WHAT YOU HAVE TO DO: Pictures stay out. Everything else in the entries is copied exactly.

DATA:
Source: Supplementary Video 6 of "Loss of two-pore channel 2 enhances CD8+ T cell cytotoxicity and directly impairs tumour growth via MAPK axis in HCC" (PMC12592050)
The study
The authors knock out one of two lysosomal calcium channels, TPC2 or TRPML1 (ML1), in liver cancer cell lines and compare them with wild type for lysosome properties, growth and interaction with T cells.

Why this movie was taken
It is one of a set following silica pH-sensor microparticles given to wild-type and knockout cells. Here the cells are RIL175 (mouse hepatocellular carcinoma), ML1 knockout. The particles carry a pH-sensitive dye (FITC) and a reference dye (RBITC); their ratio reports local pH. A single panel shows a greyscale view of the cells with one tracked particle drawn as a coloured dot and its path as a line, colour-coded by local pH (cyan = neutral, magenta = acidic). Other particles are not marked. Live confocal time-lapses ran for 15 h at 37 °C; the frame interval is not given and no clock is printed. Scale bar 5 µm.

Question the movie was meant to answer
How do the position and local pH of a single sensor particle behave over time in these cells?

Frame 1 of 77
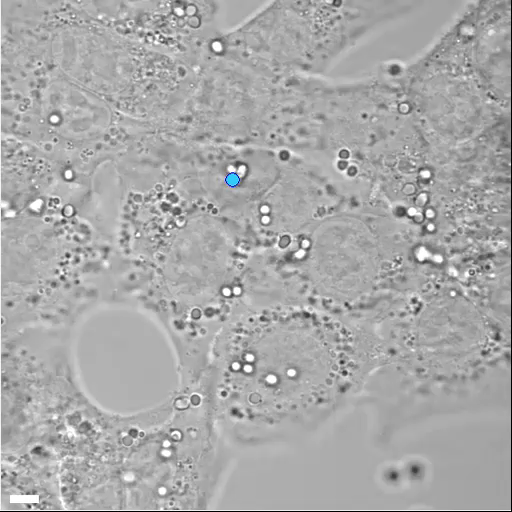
These appear to be RIL175 mouse liver cancer cells lacking TRPML1, spread as a nearly confluent sheet with a few cell-free gaps. Their large, smooth nuclei are ringed by granules and vesicles, which probably include lysosomes and lipid droplets, though transmitted-light contrast cannot tell them apart. The cells have been given silica sensor particles about 1.5–2 µm across. Cells generally engulf objects this size by phagocytosis or macropinocytosis; the new compartment then acidifies as V-ATPase pumps in protons and it fuses with late endosomes and lysosomes, while dynein tends to draw it toward the nucleus. In other work, TRPML1 releases lysosomal calcium that supports membrane fusion and this inward transport, so its loss could alter either. The tracked particle will report when and where acidification occurs, but attributing any defect to the knockout needs the wild-type movie.

At the start, the tracked particle reads near neutral, so it has not reached an acidic lysosome. It sits beside other particles over what looks like a nuclear region, and no path has yet been drawn. It is probably still on the upper cell surface or in a very young compartment; a single optical plane cannot separate these. Particles elsewhere look bright or dark partly because they lie at different heights, so their appearance does not reveal uptake.

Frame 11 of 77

TASK RESULT:
Source: Supplementary Video 6 of "Loss of two-pore channel 2 enhances CD8+ T cell cytotoxicity and directly impairs tumour growth via MAPK axis in HCC" (PMC12592050)
The study
The authors knock out one of two lysosomal calcium channels, TPC2 or TRPML1 (ML1), in liver cancer cell lines and compare them with wild type for lysosome properties, growth and interaction with T cells.

Why this movie was taken
It is one of a set following silica pH-sensor microparticles given to wild-type and knockout cells. Here the cells are RIL175 (mouse hepatocellular carcinoma), ML1 knockout. The particles carry a pH-sensitive dye (FITC) and a reference dye (RBITC); their ratio reports local pH. A single panel shows a greyscale view of the cells with one tracked particle drawn as a coloured dot and its path as a line, colour-coded by local pH (cyan = neutral, magenta = acidic). Other particles are not marked. Live confocal time-lapses ran for 15 h at 37 °C; the frame interval is not given and no clock is printed. Scale bar 5 µm.

Question the movie was meant to answer
How do the position and local pH of a single sensor particle behave over time in these cells?

Frame 1 of 77
These appear to be RIL175 mouse liver cancer cells lacking TRPML1, spread as a nearly confluent sheet with a few cell-free gaps. Their large, smooth nuclei are ringed by granules and vesicles, which probably include lysosomes and lipid droplets, though transmitted-light contrast cannot tell them apart. The cells have been given silica sensor particles about 1.5–2 µm across. Cells generally engulf objects this size by phagocytosis or macropinocytosis; the new compartment then acidifies as V-ATPase pumps in protons and it fuses with late endosomes and lysosomes, while dynein tends to draw it toward the nucleus. In other work, TRPML1 releases lysosomal calcium that supports membrane fusion and this inward transport, so its loss could alter either. The tracked particle will report when and where acidification occurs, but attributing any defect to the knockout needs the wild-type movie.

At the start, the tracked particle reads near neutral, so it has not reached an acidic lysosome. It sits beside other particles over what looks like a nuclear region, and no path has yet been drawn. It is probably still on the upper cell surface or in a very young compartment; a single optical plane cannot separate these. Particles elsewhere look bright or dark partly because they lie at different heights, so their appearance does not reveal uptake.

Frame 11 of 77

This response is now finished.